> _Listed records_
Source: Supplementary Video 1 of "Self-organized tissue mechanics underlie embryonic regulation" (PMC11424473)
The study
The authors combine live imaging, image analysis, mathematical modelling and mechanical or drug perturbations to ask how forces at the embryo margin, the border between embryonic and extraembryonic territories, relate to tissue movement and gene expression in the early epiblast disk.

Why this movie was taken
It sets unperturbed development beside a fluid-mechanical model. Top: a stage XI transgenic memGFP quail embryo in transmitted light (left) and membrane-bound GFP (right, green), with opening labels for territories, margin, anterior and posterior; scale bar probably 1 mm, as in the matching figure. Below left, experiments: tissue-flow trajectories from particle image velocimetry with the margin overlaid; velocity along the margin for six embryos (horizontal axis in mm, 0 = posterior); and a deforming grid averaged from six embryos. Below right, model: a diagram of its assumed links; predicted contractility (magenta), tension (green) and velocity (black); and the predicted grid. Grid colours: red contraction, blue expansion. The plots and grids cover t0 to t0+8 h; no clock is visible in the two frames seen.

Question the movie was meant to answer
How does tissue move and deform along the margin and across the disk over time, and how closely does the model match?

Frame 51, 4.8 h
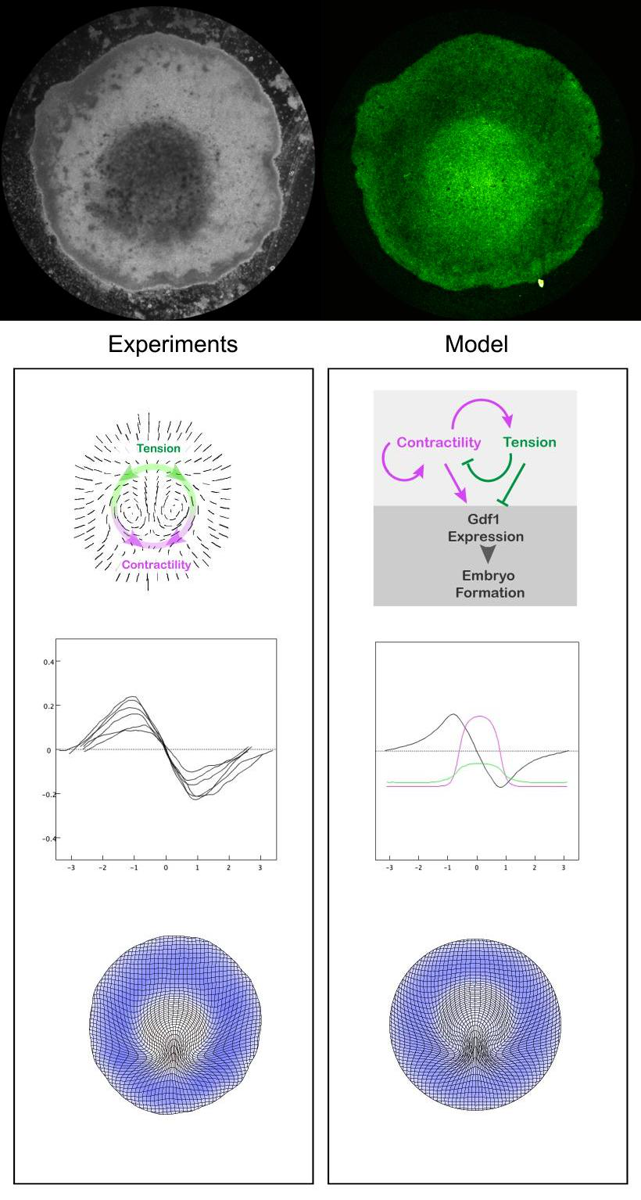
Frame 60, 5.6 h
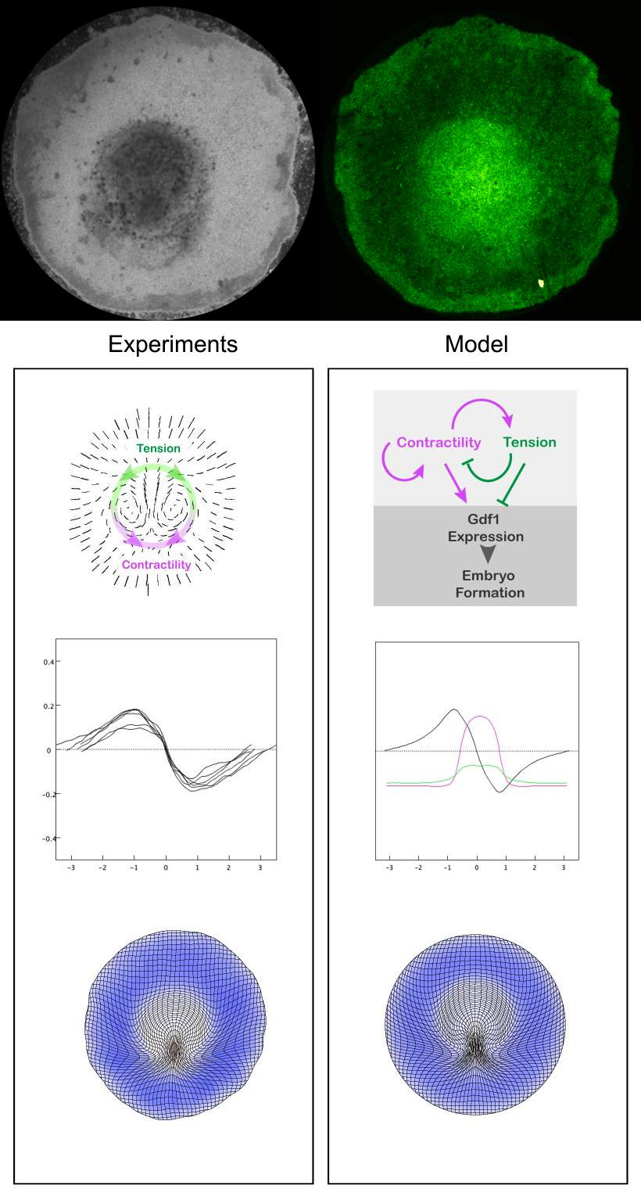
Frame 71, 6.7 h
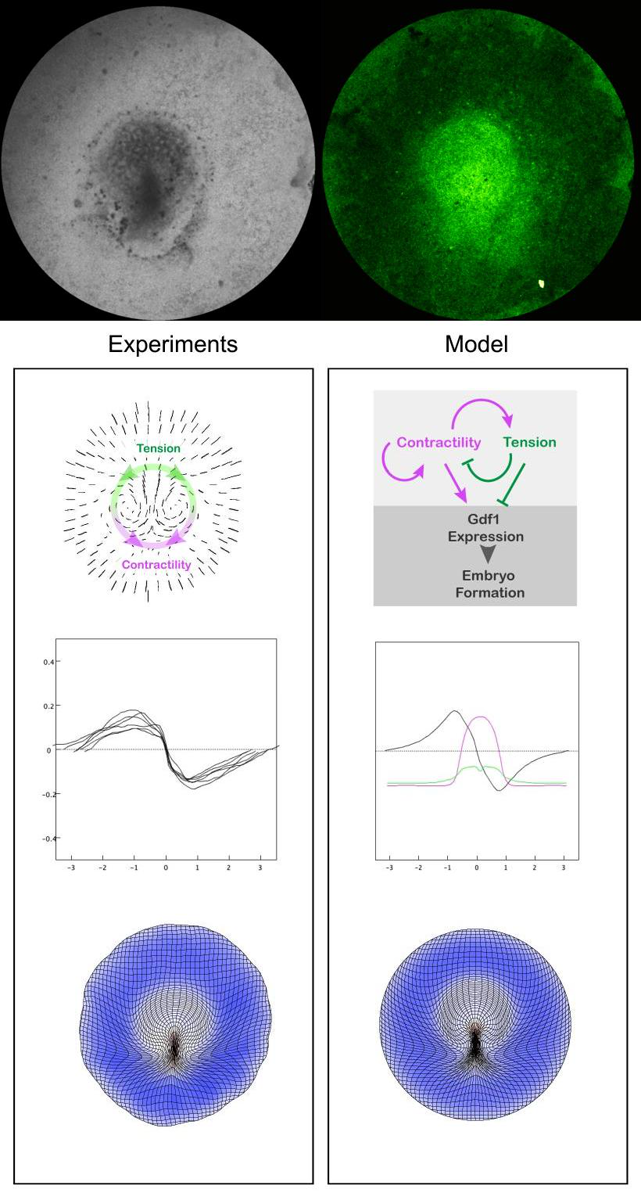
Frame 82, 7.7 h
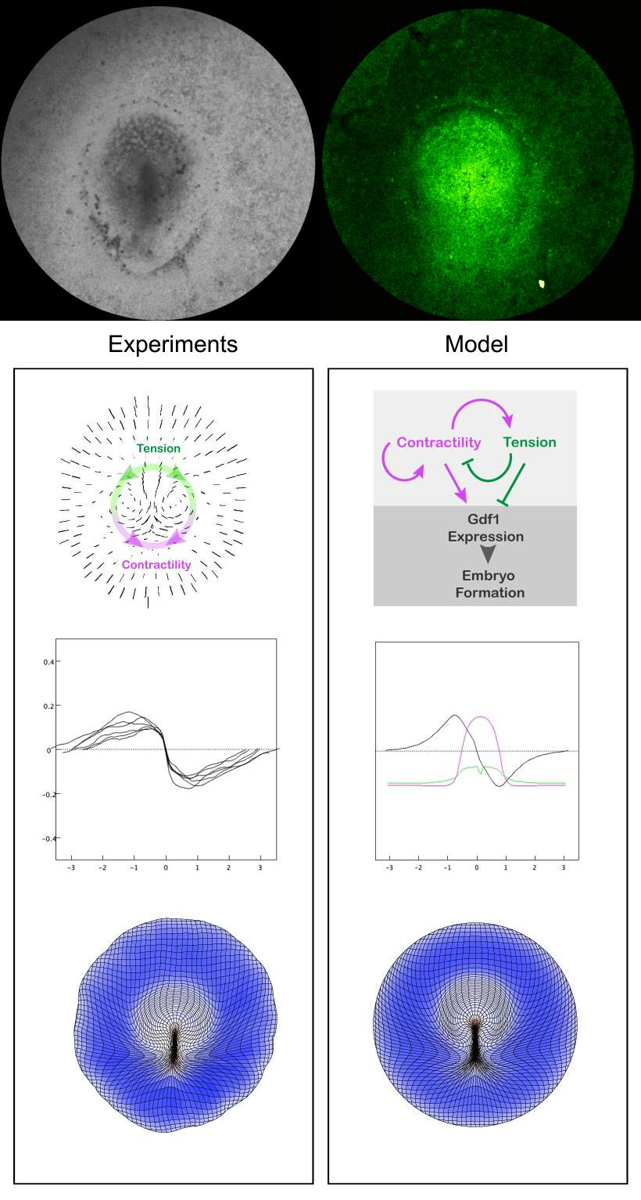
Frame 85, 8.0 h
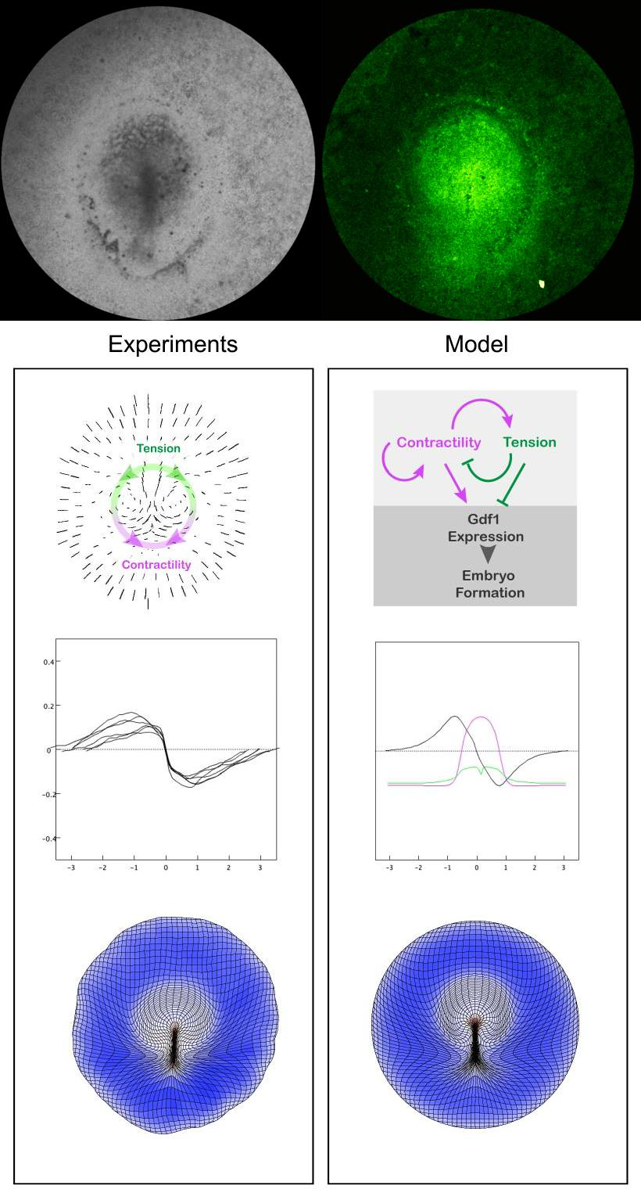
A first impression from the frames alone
The candidate streak condenses first as a compact spot well inside the embryo, then lengthens, largely toward the posterior. Seen: at about 5.6-6.1 h a roughly round or triangular dark focus appears inside the posterior half of the dark territory, clearly anterior to the posterior outline. By 6.7-7.7 h it is a band reaching posteriorly. Established knowledge: the avian streak is usually described as arising at the posterior margin and extending anteriorly. Inference: the visible growth may run opposite to the textbook direction because the first optical density marks where the two flows meet, or gathered hypoblast, rather than the first mesendoderm. Alternatively the posterior part is present early but masked by bright overlying material.

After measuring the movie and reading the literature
Young streak lengthens headward first, then tailward
In this one quail embryo the first visible sign of the body axis is a compact dark patch a little in front of the rear border, which lengthens first toward the head and only later toward the tail, as published chick work would predict.

Before the avian streak forms, epiblast near the posterior margin sweeps to the midline in two counter-rotating flows. The first reader saw a dark spot inside the embryo lengthen backwards and suggested growth against the textbook direction.

What cannot be tested comes first. This embryo has no layer marker or section, and no second intact embryo in transmitted light is available (0 of 4 movies opened). Cause and cell identity are therefore open, and the measurements describe one embryo.

The spot is real. Midline darkness is absent at frame 53, clear by 60 and maximal at 71, centred on the midline. Its core is at first as long as wide, then elongates.

The direction is half right. In all seven measurement settings the early gain, frames 61 to about 71, is mainly anterior. In all seven the later gain, to frames 84-85, is mainly posterior. Over the whole interval anterior gain is larger in five of seven; a fixed threshold of 15 grey levels and the narrowest band say otherwise. The reader's account fits the second phase and misses the first.

Tracked tissue helps interpret the ends. The anterior tip runs ahead of the tissue that first marked it by 20-25 pixels from frame 63 but only 7-16 from frame 67, which suggests recruitment. The posterior half-max end stays within tissue tracked from frame 63, as transport predicts; the fainter threshold end runs 5-16 pixels beyond it, so later condensation or unmasking probably contributes. A bright arc behind the streak retreats over the same frames.

'Well inside the embryo' needs tempering. The advected margin pole lies about 0.5 mm behind the spot centre but only about 0.15 mm behind its rear edge by GFP flow, further by TL flow.

The paper's data mostly fit an ordinary account. The averaged six-embryo grid compacts at a focus and extends both ways, though without a late posterior phase. Fig. 1e shows the final rod. In another embryo a GDF1 spot coexists with a BRA triangle based posteriorly, so posterior streak identity need not follow the optical focus. A cut posterior half, in contrast, contracts as a band from the start, and the GFP ridge here is weak, so hypoblast gathering is not excluded.

The literature has both parts: a streak appearing abruptly as a triangle (PMC4029171), and elongation forward first, then backward from a saddle point (PMC7511600). What remains is a measurement in one quail embryo. The reversed-growth reading is not supported. Sections with BRA and hypoblast markers at frames 60-71 would settle masking and identity.

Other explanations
1. Whole-streak growth opposite to the textbook direction (first reader), about 5%. For: posterior gain dominates after frame 71 (7 of 7) and over the whole interval at threshold 15 and, marginally, in the narrowest band. Against: the first phase is anterior-dominated (7 of 7), and two-way growth is already described.

2. Posterior part present earlier but masked by bright overlying or lower-layer material, about 40% as a contributor. For: a bright arc just behind the band retreats from y 232 to 270 over frames 60-85; the fixed-threshold rear end outruns tracked tissue by 5-16 px; BRA already forms a posterior-based triangle in other intact embryos. Against: the GFP ridge also ends near y 220-230 at frame 62 and reaches about 250 by 85, but that ridge is weak.

3. Lower-layer (hypoblast) gathering alone, about 15%. For: dark islands lie nearby and TL cannot separate layers; TL and GFP flows disagree. Against: modest GFP ridge rise on the same rows. Not excluded.

4. Focus, drift or threshold artefact, under 5% for the spot. Against: gradual, midline-specific rise. Threshold choice does alter the total balance of growth.

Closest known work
Nearest: PMC7511600 (opened by passages; review of avian gastrulation). Tissue flows diverge anteriorly and posteriorly from a saddle point; at early elongation most streak flow runs posterior to anterior, later most is reversed and the streak elongates backwards. Same: two-way growth in that order. Differs: tissue flow, mainly chick, rather than optical density in quail.

PMC4029171 (opened by passages; chick): the streak 'appears abruptly, forming a triangular structure within 10-30 min'. Same: abrupt triangular onset. Differs: here contrast builds over about 1-2 h; the passages read do not measure the ends.

PMC11087055 (opened by passages): a posterior cell cluster first, then anterior extension. Differs: no posterior phase in the passages read.

PMC2868022 (abstract only): model with flows carrying mesoderm cells from over Koller's sickle to the midline.

Left as new: only end-by-end measurements of optical density in one quail embryo.

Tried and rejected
Darkest-point tracking locked onto debris and the general dark disc. Threshold 6 leaked (anterior end jumped to y 111). TL and GFP flows differ by about 12-19 px on the late posterior margin; both are quoted. Round-trip error is 0.25-0.88 px median, up to 2.8 px, which does not test accuracy. Grid darkness is support only. My first wording, that the posterior end moves no faster than tissue, holds at half-max from frame 63 but not at threshold 15, so it was narrowed. Literature searches on two-way elongation and streak onset gave no closer open paper.

> _What this task involves_
Nothing but the text is wanted: repeat the data above exactly, without its images.

> _Written solution_
Source: Supplementary Video 1 of "Self-organized tissue mechanics underlie embryonic regulation" (PMC11424473)
The study
The authors combine live imaging, image analysis, mathematical modelling and mechanical or drug perturbations to ask how forces at the embryo margin, the border between embryonic and extraembryonic territories, relate to tissue movement and gene expression in the early epiblast disk.

Why this movie was taken
It sets unperturbed development beside a fluid-mechanical model. Top: a stage XI transgenic memGFP quail embryo in transmitted light (left) and membrane-bound GFP (right, green), with opening labels for territories, margin, anterior and posterior; scale bar probably 1 mm, as in the matching figure. Below left, experiments: tissue-flow trajectories from particle image velocimetry with the margin overlaid; velocity along the margin for six embryos (horizontal axis in mm, 0 = posterior); and a deforming grid averaged from six embryos. Below right, model: a diagram of its assumed links; predicted contractility (magenta), tension (green) and velocity (black); and the predicted grid. Grid colours: red contraction, blue expansion. The plots and grids cover t0 to t0+8 h; no clock is visible in the two frames seen.

Question the movie was meant to answer
How does tissue move and deform along the margin and across the disk over time, and how closely does the model match?

Frame 51, 4.8 h
Frame 60, 5.6 h
Frame 71, 6.7 h
Frame 82, 7.7 h
Frame 85, 8.0 h
A first impression from the frames alone
The candidate streak condenses first as a compact spot well inside the embryo, then lengthens, largely toward the posterior. Seen: at about 5.6-6.1 h a roughly round or triangular dark focus appears inside the posterior half of the dark territory, clearly anterior to the posterior outline. By 6.7-7.7 h it is a band reaching posteriorly. Established knowledge: the avian streak is usually described as arising at the posterior margin and extending anteriorly. Inference: the visible growth may run opposite to the textbook direction because the first optical density marks where the two flows meet, or gathered hypoblast, rather than the first mesendoderm. Alternatively the posterior part is present early but masked by bright overlying material.

After measuring the movie and reading the literature
Young streak lengthens headward first, then tailward
In this one quail embryo the first visible sign of the body axis is a compact dark patch a little in front of the rear border, which lengthens first toward the head and only later toward the tail, as published chick work would predict.

Before the avian streak forms, epiblast near the posterior margin sweeps to the midline in two counter-rotating flows. The first reader saw a dark spot inside the embryo lengthen backwards and suggested growth against the textbook direction.

What cannot be tested comes first. This embryo has no layer marker or section, and no second intact embryo in transmitted light is available (0 of 4 movies opened). Cause and cell identity are therefore open, and the measurements describe one embryo.

The spot is real. Midline darkness is absent at frame 53, clear by 60 and maximal at 71, centred on the midline. Its core is at first as long as wide, then elongates.

The direction is half right. In all seven measurement settings the early gain, frames 61 to about 71, is mainly anterior. In all seven the later gain, to frames 84-85, is mainly posterior. Over the whole interval anterior gain is larger in five of seven; a fixed threshold of 15 grey levels and the narrowest band say otherwise. The reader's account fits the second phase and misses the first.

Tracked tissue helps interpret the ends. The anterior tip runs ahead of the tissue that first marked it by 20-25 pixels from frame 63 but only 7-16 from frame 67, which suggests recruitment. The posterior half-max end stays within tissue tracked from frame 63, as transport predicts; the fainter threshold end runs 5-16 pixels beyond it, so later condensation or unmasking probably contributes. A bright arc behind the streak retreats over the same frames.

'Well inside the embryo' needs tempering. The advected margin pole lies about 0.5 mm behind the spot centre but only about 0.15 mm behind its rear edge by GFP flow, further by TL flow.

The paper's data mostly fit an ordinary account. The averaged six-embryo grid compacts at a focus and extends both ways, though without a late posterior phase. Fig. 1e shows the final rod. In another embryo a GDF1 spot coexists with a BRA triangle based posteriorly, so posterior streak identity need not follow the optical focus. A cut posterior half, in contrast, contracts as a band from the start, and the GFP ridge here is weak, so hypoblast gathering is not excluded.

The literature has both parts: a streak appearing abruptly as a triangle (PMC4029171), and elongation forward first, then backward from a saddle point (PMC7511600). What remains is a measurement in one quail embryo. The reversed-growth reading is not supported. Sections with BRA and hypoblast markers at frames 60-71 would settle masking and identity.

Other explanations
1. Whole-streak growth opposite to the textbook direction (first reader), about 5%. For: posterior gain dominates after frame 71 (7 of 7) and over the whole interval at threshold 15 and, marginally, in the narrowest band. Against: the first phase is anterior-dominated (7 of 7), and two-way growth is already described.

2. Posterior part present earlier but masked by bright overlying or lower-layer material, about 40% as a contributor. For: a bright arc just behind the band retreats from y 232 to 270 over frames 60-85; the fixed-threshold rear end outruns tracked tissue by 5-16 px; BRA already forms a posterior-based triangle in other intact embryos. Against: the GFP ridge also ends near y 220-230 at frame 62 and reaches about 250 by 85, but that ridge is weak.

3. Lower-layer (hypoblast) gathering alone, about 15%. For: dark islands lie nearby and TL cannot separate layers; TL and GFP flows disagree. Against: modest GFP ridge rise on the same rows. Not excluded.

4. Focus, drift or threshold artefact, under 5% for the spot. Against: gradual, midline-specific rise. Threshold choice does alter the total balance of growth.

Closest known work
Nearest: PMC7511600 (opened by passages; review of avian gastrulation). Tissue flows diverge anteriorly and posteriorly from a saddle point; at early elongation most streak flow runs posterior to anterior, later most is reversed and the streak elongates backwards. Same: two-way growth in that order. Differs: tissue flow, mainly chick, rather than optical density in quail.

PMC4029171 (opened by passages; chick): the streak 'appears abruptly, forming a triangular structure within 10-30 min'. Same: abrupt triangular onset. Differs: here contrast builds over about 1-2 h; the passages read do not measure the ends.

PMC11087055 (opened by passages): a posterior cell cluster first, then anterior extension. Differs: no posterior phase in the passages read.

PMC2868022 (abstract only): model with flows carrying mesoderm cells from over Koller's sickle to the midline.

Left as new: only end-by-end measurements of optical density in one quail embryo.

Tried and rejected
Darkest-point tracking locked onto debris and the general dark disc. Threshold 6 leaked (anterior end jumped to y 111). TL and GFP flows differ by about 12-19 px on the late posterior margin; both are quoted. Round-trip error is 0.25-0.88 px median, up to 2.8 px, which does not test accuracy. Grid darkness is support only. My first wording, that the posterior end moves no faster than tissue, holds at half-max from frame 63 but not at threshold 15, so it was narrowed. Literature searches on two-way elongation and streak onset gave no closer open paper.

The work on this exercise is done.